■ **MATERIAL FOR THIS TASK**:
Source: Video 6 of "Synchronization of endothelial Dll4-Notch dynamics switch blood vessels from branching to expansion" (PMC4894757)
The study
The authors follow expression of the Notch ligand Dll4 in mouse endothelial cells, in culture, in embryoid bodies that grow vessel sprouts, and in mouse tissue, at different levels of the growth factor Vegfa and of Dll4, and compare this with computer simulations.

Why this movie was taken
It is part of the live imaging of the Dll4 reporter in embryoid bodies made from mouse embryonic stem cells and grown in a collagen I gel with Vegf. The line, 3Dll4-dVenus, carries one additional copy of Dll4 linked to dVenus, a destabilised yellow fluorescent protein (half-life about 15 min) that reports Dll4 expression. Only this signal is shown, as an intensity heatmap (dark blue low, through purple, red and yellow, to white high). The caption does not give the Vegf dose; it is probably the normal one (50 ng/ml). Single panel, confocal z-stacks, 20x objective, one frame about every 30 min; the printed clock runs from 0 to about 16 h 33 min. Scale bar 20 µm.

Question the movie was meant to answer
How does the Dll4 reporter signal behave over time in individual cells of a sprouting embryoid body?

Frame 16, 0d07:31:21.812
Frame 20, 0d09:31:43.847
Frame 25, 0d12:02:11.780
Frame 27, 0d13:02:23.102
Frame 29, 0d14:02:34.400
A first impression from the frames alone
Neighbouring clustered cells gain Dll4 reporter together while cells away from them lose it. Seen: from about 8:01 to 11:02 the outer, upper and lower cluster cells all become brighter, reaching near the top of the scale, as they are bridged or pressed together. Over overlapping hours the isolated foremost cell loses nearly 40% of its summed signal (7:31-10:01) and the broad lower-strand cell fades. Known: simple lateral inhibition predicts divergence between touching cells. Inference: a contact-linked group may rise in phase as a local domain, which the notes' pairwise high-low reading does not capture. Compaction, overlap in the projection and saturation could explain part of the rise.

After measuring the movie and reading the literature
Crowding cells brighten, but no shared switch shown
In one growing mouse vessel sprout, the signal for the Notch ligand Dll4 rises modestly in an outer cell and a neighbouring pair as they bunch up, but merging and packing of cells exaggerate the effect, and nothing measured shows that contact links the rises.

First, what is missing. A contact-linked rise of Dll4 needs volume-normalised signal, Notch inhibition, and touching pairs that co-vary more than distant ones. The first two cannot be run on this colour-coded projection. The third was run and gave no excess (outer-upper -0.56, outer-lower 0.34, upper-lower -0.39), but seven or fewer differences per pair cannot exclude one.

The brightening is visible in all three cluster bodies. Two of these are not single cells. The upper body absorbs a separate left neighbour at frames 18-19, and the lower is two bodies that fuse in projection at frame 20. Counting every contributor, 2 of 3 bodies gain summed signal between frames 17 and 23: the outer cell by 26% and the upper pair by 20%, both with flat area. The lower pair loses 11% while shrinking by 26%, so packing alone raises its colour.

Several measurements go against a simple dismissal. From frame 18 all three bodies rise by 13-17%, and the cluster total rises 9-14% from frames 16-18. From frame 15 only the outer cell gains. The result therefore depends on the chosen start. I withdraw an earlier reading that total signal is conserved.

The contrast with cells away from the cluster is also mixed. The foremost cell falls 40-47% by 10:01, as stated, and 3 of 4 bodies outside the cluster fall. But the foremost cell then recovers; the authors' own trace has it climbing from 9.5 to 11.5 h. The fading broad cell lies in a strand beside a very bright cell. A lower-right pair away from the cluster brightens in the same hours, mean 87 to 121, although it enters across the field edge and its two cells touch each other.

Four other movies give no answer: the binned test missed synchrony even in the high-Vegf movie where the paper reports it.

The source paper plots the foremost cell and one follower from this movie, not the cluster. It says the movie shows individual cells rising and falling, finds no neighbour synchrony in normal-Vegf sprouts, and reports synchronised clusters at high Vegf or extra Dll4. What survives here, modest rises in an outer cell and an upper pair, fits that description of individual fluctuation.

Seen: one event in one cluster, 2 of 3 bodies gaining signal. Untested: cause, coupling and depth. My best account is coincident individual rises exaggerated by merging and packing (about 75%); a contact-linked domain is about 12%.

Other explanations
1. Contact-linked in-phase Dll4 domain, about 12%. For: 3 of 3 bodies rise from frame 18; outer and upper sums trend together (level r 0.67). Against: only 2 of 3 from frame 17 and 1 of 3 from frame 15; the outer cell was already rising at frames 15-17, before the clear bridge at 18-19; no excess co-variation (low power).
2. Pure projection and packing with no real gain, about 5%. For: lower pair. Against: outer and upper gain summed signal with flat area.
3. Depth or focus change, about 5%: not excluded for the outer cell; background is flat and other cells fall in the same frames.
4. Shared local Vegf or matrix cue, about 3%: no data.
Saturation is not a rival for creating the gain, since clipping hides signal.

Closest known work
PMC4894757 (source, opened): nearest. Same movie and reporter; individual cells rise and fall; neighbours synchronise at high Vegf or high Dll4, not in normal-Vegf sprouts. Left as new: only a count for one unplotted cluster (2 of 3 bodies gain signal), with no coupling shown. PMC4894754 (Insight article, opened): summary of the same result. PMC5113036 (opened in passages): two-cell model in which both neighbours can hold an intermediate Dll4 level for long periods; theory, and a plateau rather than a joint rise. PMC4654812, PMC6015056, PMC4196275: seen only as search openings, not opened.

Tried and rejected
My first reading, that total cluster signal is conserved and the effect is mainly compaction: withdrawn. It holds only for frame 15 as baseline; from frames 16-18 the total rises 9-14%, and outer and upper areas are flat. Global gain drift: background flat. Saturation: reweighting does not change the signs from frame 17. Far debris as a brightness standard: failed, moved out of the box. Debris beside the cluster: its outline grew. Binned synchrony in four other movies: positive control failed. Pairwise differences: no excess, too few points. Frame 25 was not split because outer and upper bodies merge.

■ **ASSIGNMENT**: Could you copy out all of the records above exactly?

■ **REPLY**:
Source: Video 6 of "Synchronization of endothelial Dll4-Notch dynamics switch blood vessels from branching to expansion" (PMC4894757)
The study
The authors follow expression of the Notch ligand Dll4 in mouse endothelial cells, in culture, in embryoid bodies that grow vessel sprouts, and in mouse tissue, at different levels of the growth factor Vegfa and of Dll4, and compare this with computer simulations.

Why this movie was taken
It is part of the live imaging of the Dll4 reporter in embryoid bodies made from mouse embryonic stem cells and grown in a collagen I gel with Vegf. The line, 3Dll4-dVenus, carries one additional copy of Dll4 linked to dVenus, a destabilised yellow fluorescent protein (half-life about 15 min) that reports Dll4 expression. Only this signal is shown, as an intensity heatmap (dark blue low, through purple, red and yellow, to white high). The caption does not give the Vegf dose; it is probably the normal one (50 ng/ml). Single panel, confocal z-stacks, 20x objective, one frame about every 30 min; the printed clock runs from 0 to about 16 h 33 min. Scale bar 20 µm.

Question the movie was meant to answer
How does the Dll4 reporter signal behave over time in individual cells of a sprouting embryoid body?

Frame 16, 0d07:31:21.812
Frame 20, 0d09:31:43.847
Frame 25, 0d12:02:11.780
Frame 27, 0d13:02:23.102
Frame 29, 0d14:02:34.400
A first impression from the frames alone
Neighbouring clustered cells gain Dll4 reporter together while cells away from them lose it. Seen: from about 8:01 to 11:02 the outer, upper and lower cluster cells all become brighter, reaching near the top of the scale, as they are bridged or pressed together. Over overlapping hours the isolated foremost cell loses nearly 40% of its summed signal (7:31-10:01) and the broad lower-strand cell fades. Known: simple lateral inhibition predicts divergence between touching cells. Inference: a contact-linked group may rise in phase as a local domain, which the notes' pairwise high-low reading does not capture. Compaction, overlap in the projection and saturation could explain part of the rise.

After measuring the movie and reading the literature
Crowding cells brighten, but no shared switch shown
In one growing mouse vessel sprout, the signal for the Notch ligand Dll4 rises modestly in an outer cell and a neighbouring pair as they bunch up, but merging and packing of cells exaggerate the effect, and nothing measured shows that contact links the rises.

First, what is missing. A contact-linked rise of Dll4 needs volume-normalised signal, Notch inhibition, and touching pairs that co-vary more than distant ones. The first two cannot be run on this colour-coded projection. The third was run and gave no excess (outer-upper -0.56, outer-lower 0.34, upper-lower -0.39), but seven or fewer differences per pair cannot exclude one.

The brightening is visible in all three cluster bodies. Two of these are not single cells. The upper body absorbs a separate left neighbour at frames 18-19, and the lower is two bodies that fuse in projection at frame 20. Counting every contributor, 2 of 3 bodies gain summed signal between frames 17 and 23: the outer cell by 26% and the upper pair by 20%, both with flat area. The lower pair loses 11% while shrinking by 26%, so packing alone raises its colour.

Several measurements go against a simple dismissal. From frame 18 all three bodies rise by 13-17%, and the cluster total rises 9-14% from frames 16-18. From frame 15 only the outer cell gains. The result therefore depends on the chosen start. I withdraw an earlier reading that total signal is conserved.

The contrast with cells away from the cluster is also mixed. The foremost cell falls 40-47% by 10:01, as stated, and 3 of 4 bodies outside the cluster fall. But the foremost cell then recovers; the authors' own trace has it climbing from 9.5 to 11.5 h. The fading broad cell lies in a strand beside a very bright cell. A lower-right pair away from the cluster brightens in the same hours, mean 87 to 121, although it enters across the field edge and its two cells touch each other.

Four other movies give no answer: the binned test missed synchrony even in the high-Vegf movie where the paper reports it.

The source paper plots the foremost cell and one follower from this movie, not the cluster. It says the movie shows individual cells rising and falling, finds no neighbour synchrony in normal-Vegf sprouts, and reports synchronised clusters at high Vegf or extra Dll4. What survives here, modest rises in an outer cell and an upper pair, fits that description of individual fluctuation.

Seen: one event in one cluster, 2 of 3 bodies gaining signal. Untested: cause, coupling and depth. My best account is coincident individual rises exaggerated by merging and packing (about 75%); a contact-linked domain is about 12%.

Other explanations
1. Contact-linked in-phase Dll4 domain, about 12%. For: 3 of 3 bodies rise from frame 18; outer and upper sums trend together (level r 0.67). Against: only 2 of 3 from frame 17 and 1 of 3 from frame 15; the outer cell was already rising at frames 15-17, before the clear bridge at 18-19; no excess co-variation (low power).
2. Pure projection and packing with no real gain, about 5%. For: lower pair. Against: outer and upper gain summed signal with flat area.
3. Depth or focus change, about 5%: not excluded for the outer cell; background is flat and other cells fall in the same frames.
4. Shared local Vegf or matrix cue, about 3%: no data.
Saturation is not a rival for creating the gain, since clipping hides signal.

Closest known work
PMC4894757 (source, opened): nearest. Same movie and reporter; individual cells rise and fall; neighbours synchronise at high Vegf or high Dll4, not in normal-Vegf sprouts. Left as new: only a count for one unplotted cluster (2 of 3 bodies gain signal), with no coupling shown. PMC4894754 (Insight article, opened): summary of the same result. PMC5113036 (opened in passages): two-cell model in which both neighbours can hold an intermediate Dll4 level for long periods; theory, and a plateau rather than a joint rise. PMC4654812, PMC6015056, PMC4196275: seen only as search openings, not opened.

Tried and rejected
My first reading, that total cluster signal is conserved and the effect is mainly compaction: withdrawn. It holds only for frame 15 as baseline; from frames 16-18 the total rises 9-14%, and outer and upper areas are flat. Global gain drift: background flat. Saturation: reweighting does not change the signs from frame 17. Far debris as a brightness standard: failed, moved out of the box. Debris beside the cluster: its outline grew. Binned synchrony in four other movies: positive control failed. Pairwise differences: no excess, too few points. Frame 25 was not split because outer and upper bodies merge.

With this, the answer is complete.